You can talk about how good someone is at communicating--whether they can communicate sometimes, always, or communicate some things but not other things--like being able to answer questions but not spontaneously explain something that they are thinking about. On that scale, I am toward the more skilled end, able to speak almost all of the time, read and write all of the time unless in complete shutdown, start conversations on my own, and make up my own sentences fast enough to participate in a normal-speed conversation with up to two people at once.

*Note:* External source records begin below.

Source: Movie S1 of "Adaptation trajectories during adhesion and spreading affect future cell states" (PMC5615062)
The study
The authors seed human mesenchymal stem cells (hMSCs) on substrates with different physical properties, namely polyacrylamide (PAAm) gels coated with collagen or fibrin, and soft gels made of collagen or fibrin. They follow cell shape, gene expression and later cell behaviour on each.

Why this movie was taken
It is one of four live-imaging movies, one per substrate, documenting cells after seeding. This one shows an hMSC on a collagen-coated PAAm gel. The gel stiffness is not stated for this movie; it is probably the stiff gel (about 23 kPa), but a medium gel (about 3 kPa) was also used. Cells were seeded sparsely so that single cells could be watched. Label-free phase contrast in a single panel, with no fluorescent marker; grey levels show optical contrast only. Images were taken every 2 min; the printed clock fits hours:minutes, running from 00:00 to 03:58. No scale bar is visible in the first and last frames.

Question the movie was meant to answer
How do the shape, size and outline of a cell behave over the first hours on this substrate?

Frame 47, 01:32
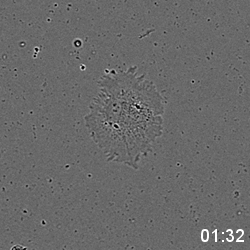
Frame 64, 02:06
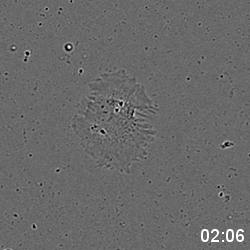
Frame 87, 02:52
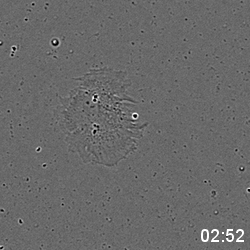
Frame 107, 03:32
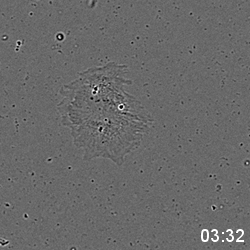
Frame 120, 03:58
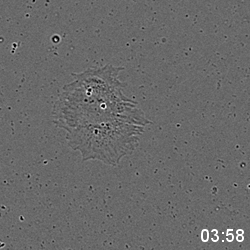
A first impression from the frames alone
Captured sphere pauses at the edge, then travels inward at a steady slow pace without slowing at the lamella-to-organelle boundary. Seen, relative to the fixed ring-shaped particle on the substrate: the sphere drifts in fast, almost stops from about 02:40 to 02:56, then moves inward at a nearly constant pace until 03:58, covering over a third of the cell's width. The pause fits a binding or adhesion step before coupling to the cell. Known from other cells: beads bound to integrins can be carried rearward by actin flow, and that flow usually slows near the cell body. A constant pace across both zones is therefore not what simple retrograde flow predicts; uptake followed by internal transport, or cortical flow over the whole dorsal surface, could explain it (inference). One confound is that loose debris drifts in the same direction, so slow rolling under medium flow is possible, although the roughly tenfold slower speed requires strong coupling to the cell.

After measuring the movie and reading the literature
Drifting particle sticks, then moves slowly inward
One drifting round particle stopped at the edge of a spread human stem cell for about 12 minutes and then moved towards the cell centre over the next hour, about ten times slower than free particles and in surges, not at a steady pace; what moved it was not tested.

Nothing here tests the cause: the movie has no actin label, no inhibitor and no reversed flow. What follows separates what is seen from what is inferred, for one sphere on one cell.

Round debris drifts from right to left past a spread mesenchymal stem cell. At 02:38 one sphere, arriving at 3-7 px/min, stops at the spiky, hollow right flank. It stays within about 1 px for roughly 12 minutes, then travels inward for over an hour and ends near the cell centre. Frames were registered on background specks, and three fixed specks hold to about 0.3 px. The path is almost straight: 33.0 px net for 34.5 px travelled from f88 to f120.

The stop and inward travel are real. The steady pace is not. Speed goes from 0.39 px/min to a surge of 0.71 at 03:14-03:26, falls to 0.43, then rises to 0.60. A surge model fits better than a pause plus one speed, with segments chosen after viewing. The sphere slows locally just inside the granular zone, but inner speeds are not below lamella speeds. The other bright cluster moves left during the surge, though step-by-step agreement is weak.

The behaviour is not general even here. Of two spheres followed onto the cell, one stopped at the edge and moved slowly inward. The other crossed the same flank at 2-5 px/min without stopping, lodged in the upper cluster, and later shifted inward slowly with a reversal. Two others passed the cell and left.

The most likely account is ordinary: a sticky particle engages the upper cortex and rides inward. With a scale inferred from Fig. 1c, its speed is about 0.3-0.55 um/min, close to 0.17-0.44 um/min for fibronectin beads on fibroblasts. The unchanged halo fits a particle outside the cell. Against this, no inward flow was detected in the nearby texture, and beads in that study slowed inward. Sticky rolling remains a serious rival because drift and inward directions coincide on this flank. Uptake is possible, without positive evidence.

No measured repeat was found in four other movies: S2 has one possible case by eye, S3 and S4 none clear, S5 was not testable. The source text passages, Figs 1 and 3 and supplement text do not report it; the other figures were not opened. It is one more case of a known kind, of low interest.

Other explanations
(a) Sticky rolling or sliding over the cell under medium drift, about 27%. For: all tracked free spheres drift left along similar lines; the first sphere crossed this flank at drift speed and then lodged; off-cell spheres also pause for 2-4 min, and one leaving the upper-left edge had slow stretches. Against: a 12-min stop, then over an hour of directed slow motion with no return to drift speed.
(b) Uptake and transport inside the cell, about 14%. For: it passes through nearly static granules and ends near the centre. Against: no change in halo or core, which is weak evidence because the display is filtered.
(c) Edge retraction or cell translation alone, about 3%: nearby texture is too slow, though part of the surge is shared with the other cluster (up to 0.53 px/min).
(d) Registration drift, below 1%: three fixed specks stay within about 0.3 px.

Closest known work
Nearest: PMC3556026 (passages opened). Fibronectin beads of 4.5 um on fibroblasts couple to retrograde flow and move towards the nucleus at 0.44 um/min (chick) or 0.17 (MEF), fastest at protrusions and slowing inward; PLL-only beads that stuck did not move. Same: edge attachment, inward carriage, speed range. Left as new: only that this is an unplanned particle of unknown coating on one hMSC, with a 12-min stop and no inward slowing.
PMC5299216 (opened): poly-D-lysine beads on 3T3 lamellipodia move at 46.6 nm/s, the same as actin; its introduction cites a bead that diffuses first and is carried once engaged. Same kind of event, faster.
PMC2535565 (passages opened): lamellum flow 0.05-2.5 um/min, which includes our inferred speed; flow is uniform in cells without focal adhesions, so a steady pace alone would not exclude flow.

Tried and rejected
Constant speed after the pause: not supported by segment slopes or BIC. Registration drift: rejected. Single-reference registration failed in some early frames, so cumulative steps were used; the two agree within 0.25 px from f61. Signs of uptake in halo contrast: none. Carriage by moving texture: too slow, but static ventral features may dominate and no known flow served as a positive control, so absence of flow is not shown. Sphere-versus-cell step correlation: weak, 0.37-0.39. S2 as a measured repeat: registration too poor.

You can talk about how good someone is at taking care of themselves, all the way from things like remembering to eat, to doing your own laundry, to earning money for yourself. That's not a one-dimensional scale, either--some people who can work might still be reminded to eat, for example. Me--well, I can't work yet; but I can't go to school. I can do my own self-care and don't need an aide, but it took me until my late teens to learn, and it still takes more time than it does for most people. I can clean my own apartment. I'm still routine-dependent for all of it, but the routines work, so why complain?
Those things don't really go together. There are people who can take care of themselves but not talk; people who have a low GAF score who are employed. Each case is different. Most people on the spectrum could probably be called "high-functioning" by some criteria and "low-functioning" by others. And it's even worse that lots of people think that "HFA" and "LFA" are official diagnostic labels that can be used to predict things about a person. They can't--but that doesn't stop people from hearing that you are one or the other and making assumptions that often aren't true.
Functioning levels, are meaningless. There's nothing you can say with functioning levels that you don't have to clarify afterward to make sure you're not misunderstood.